Safe-haven 10-year German bond yields fell 1 basis point to -0.54%. Italian 10-year bond yields were unchanged at 1.81%  after falling to a near 10-day low at 1.79% earlier in the session.

"Swings in risk appetite after yesterday's Mr. Powell's cautious tones and more in general related to the developments of lockdown measures will remain an important driver," UniCredit's analysts told clients, citing a light data calendar on Thursday. U.S. Federal Reserve Chairman Jerome Powell warned of the worst recession since World War Two on Wednesday.

The European Central Bank released its latest economic bulletin, where it reiterated the message that it stands ready to do everything necessary to support the euro area during the coronavirus crisis.
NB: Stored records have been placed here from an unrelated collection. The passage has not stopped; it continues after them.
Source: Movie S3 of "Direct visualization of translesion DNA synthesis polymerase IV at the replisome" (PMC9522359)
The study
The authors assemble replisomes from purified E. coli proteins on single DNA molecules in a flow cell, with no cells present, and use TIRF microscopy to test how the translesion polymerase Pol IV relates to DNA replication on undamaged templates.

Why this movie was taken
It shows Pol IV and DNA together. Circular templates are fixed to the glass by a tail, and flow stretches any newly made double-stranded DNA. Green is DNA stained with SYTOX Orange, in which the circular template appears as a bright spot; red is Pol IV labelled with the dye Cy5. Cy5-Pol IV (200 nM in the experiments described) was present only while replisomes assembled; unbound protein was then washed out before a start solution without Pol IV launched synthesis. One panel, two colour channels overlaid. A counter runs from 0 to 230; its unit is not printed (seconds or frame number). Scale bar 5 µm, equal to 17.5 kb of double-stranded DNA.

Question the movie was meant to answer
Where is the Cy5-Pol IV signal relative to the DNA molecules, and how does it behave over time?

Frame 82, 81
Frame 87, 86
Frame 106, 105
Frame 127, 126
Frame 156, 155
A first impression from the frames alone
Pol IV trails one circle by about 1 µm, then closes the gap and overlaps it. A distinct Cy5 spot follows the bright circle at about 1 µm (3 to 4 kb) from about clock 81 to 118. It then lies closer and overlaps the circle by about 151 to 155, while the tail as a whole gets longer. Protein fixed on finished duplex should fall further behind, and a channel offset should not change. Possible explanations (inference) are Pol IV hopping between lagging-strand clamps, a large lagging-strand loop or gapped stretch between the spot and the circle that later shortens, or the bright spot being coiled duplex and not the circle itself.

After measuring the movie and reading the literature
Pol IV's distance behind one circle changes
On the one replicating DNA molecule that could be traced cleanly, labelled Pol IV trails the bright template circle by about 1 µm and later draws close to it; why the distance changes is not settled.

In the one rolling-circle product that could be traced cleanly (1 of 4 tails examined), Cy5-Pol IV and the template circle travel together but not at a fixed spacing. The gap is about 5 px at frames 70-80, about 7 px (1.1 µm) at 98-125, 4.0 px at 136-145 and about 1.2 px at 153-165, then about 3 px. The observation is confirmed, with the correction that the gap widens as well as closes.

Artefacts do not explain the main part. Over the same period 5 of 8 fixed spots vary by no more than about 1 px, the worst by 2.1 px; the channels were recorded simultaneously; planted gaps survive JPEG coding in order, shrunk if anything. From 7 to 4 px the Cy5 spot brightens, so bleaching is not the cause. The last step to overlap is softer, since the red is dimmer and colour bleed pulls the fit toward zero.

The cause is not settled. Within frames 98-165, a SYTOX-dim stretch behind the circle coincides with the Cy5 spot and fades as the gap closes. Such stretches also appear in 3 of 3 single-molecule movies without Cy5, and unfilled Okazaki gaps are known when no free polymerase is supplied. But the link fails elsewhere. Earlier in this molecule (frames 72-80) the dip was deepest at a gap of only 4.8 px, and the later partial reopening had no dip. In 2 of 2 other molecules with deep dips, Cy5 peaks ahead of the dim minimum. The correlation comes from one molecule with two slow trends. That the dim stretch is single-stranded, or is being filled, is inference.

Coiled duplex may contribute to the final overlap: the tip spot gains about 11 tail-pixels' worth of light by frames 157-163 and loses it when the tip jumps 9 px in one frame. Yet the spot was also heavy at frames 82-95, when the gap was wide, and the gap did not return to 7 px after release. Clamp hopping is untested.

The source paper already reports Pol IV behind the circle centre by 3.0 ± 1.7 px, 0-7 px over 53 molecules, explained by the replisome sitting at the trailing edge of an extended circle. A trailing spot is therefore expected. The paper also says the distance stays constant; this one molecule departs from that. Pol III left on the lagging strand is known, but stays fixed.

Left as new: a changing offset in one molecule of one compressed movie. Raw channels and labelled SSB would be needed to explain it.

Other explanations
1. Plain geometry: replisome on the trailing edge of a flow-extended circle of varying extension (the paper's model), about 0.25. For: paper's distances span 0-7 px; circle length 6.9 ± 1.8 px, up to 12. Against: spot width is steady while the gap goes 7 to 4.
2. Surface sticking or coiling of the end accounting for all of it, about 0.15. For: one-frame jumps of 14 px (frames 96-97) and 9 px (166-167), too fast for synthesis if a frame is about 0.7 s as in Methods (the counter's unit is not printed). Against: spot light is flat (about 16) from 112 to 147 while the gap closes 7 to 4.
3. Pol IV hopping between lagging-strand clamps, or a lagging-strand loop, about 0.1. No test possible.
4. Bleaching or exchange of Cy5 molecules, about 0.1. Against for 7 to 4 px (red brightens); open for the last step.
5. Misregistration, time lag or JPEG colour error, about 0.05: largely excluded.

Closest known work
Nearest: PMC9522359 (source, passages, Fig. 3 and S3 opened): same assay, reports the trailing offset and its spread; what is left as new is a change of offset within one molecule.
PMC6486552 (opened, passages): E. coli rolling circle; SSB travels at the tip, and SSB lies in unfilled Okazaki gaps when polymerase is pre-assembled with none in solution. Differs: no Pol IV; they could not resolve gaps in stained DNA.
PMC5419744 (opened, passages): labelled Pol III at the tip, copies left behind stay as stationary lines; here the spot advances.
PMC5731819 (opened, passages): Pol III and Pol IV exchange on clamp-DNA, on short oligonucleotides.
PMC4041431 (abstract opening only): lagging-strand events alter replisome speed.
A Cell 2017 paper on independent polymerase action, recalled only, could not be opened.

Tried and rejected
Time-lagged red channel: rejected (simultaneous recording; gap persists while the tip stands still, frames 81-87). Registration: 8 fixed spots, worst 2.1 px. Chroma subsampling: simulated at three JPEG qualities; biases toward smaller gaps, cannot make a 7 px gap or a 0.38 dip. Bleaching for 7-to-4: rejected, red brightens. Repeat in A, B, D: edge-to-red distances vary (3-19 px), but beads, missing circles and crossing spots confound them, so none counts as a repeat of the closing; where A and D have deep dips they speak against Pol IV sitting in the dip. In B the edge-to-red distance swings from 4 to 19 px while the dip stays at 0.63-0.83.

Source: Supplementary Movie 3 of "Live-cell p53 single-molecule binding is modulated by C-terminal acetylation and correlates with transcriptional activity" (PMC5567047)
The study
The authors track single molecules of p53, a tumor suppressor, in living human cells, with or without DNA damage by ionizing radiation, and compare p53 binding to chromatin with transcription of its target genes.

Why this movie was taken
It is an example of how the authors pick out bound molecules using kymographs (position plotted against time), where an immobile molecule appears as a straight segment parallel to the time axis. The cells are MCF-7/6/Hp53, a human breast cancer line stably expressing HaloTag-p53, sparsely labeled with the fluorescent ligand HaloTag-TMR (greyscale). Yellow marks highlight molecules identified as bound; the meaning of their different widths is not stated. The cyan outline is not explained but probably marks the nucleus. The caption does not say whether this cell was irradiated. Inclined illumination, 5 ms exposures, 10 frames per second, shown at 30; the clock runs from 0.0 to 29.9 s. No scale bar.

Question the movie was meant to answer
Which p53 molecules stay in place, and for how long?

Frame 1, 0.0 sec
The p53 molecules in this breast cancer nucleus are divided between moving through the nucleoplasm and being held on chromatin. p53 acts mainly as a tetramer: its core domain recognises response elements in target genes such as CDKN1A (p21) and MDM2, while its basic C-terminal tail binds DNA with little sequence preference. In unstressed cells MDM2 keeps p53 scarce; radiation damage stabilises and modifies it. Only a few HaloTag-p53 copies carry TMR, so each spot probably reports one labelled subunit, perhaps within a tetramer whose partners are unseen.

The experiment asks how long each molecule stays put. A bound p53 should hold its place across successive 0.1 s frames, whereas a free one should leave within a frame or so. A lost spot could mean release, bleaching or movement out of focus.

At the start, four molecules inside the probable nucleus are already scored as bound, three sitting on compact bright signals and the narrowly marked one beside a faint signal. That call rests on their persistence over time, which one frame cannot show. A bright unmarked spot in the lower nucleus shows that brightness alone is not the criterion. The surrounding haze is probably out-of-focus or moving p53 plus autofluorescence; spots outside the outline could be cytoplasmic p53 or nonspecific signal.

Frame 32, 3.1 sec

It said it is fully prepared to increase the size of its emergency bond purchases and adjust their composition by as much as necessary and for as long as needed.

Germany's constitutional court last week gave the ECB three months to explain the proportionality of its bond purchases or risk losing Germany's Bundesbank as a participant in the programme.

Analysts are also expecting the release of the tax intake forecast of the German government's tax experts.

Germany's federal and state governments are likely to get about 100 billion euros less in tax revenues this year than previously estimated and the deficit is likely to reach 300 billion euros by 2024, the newspaper Bild reported on Monday.

No increase in taxes or contributions are being planned to finance the costs of dealing with the coronavirus, Chancellor Angela Merkel said on Wednesday.

Merkel also said that Germany would act wisely in response to the court ruling against the ECB's flagship stimulus programme and would use the decision as impetus to drive closer euro zone economic policy coordination.

ECB policymaker Luis de Guindos is also scheduled to speak later in the session and is expected to reiterate the message that the ECB is ready to provide more stimulus if necessary.

In the primary market, Ireland sold 1.5 billion euros of nine and 30-year bonds in an auction on Thursday.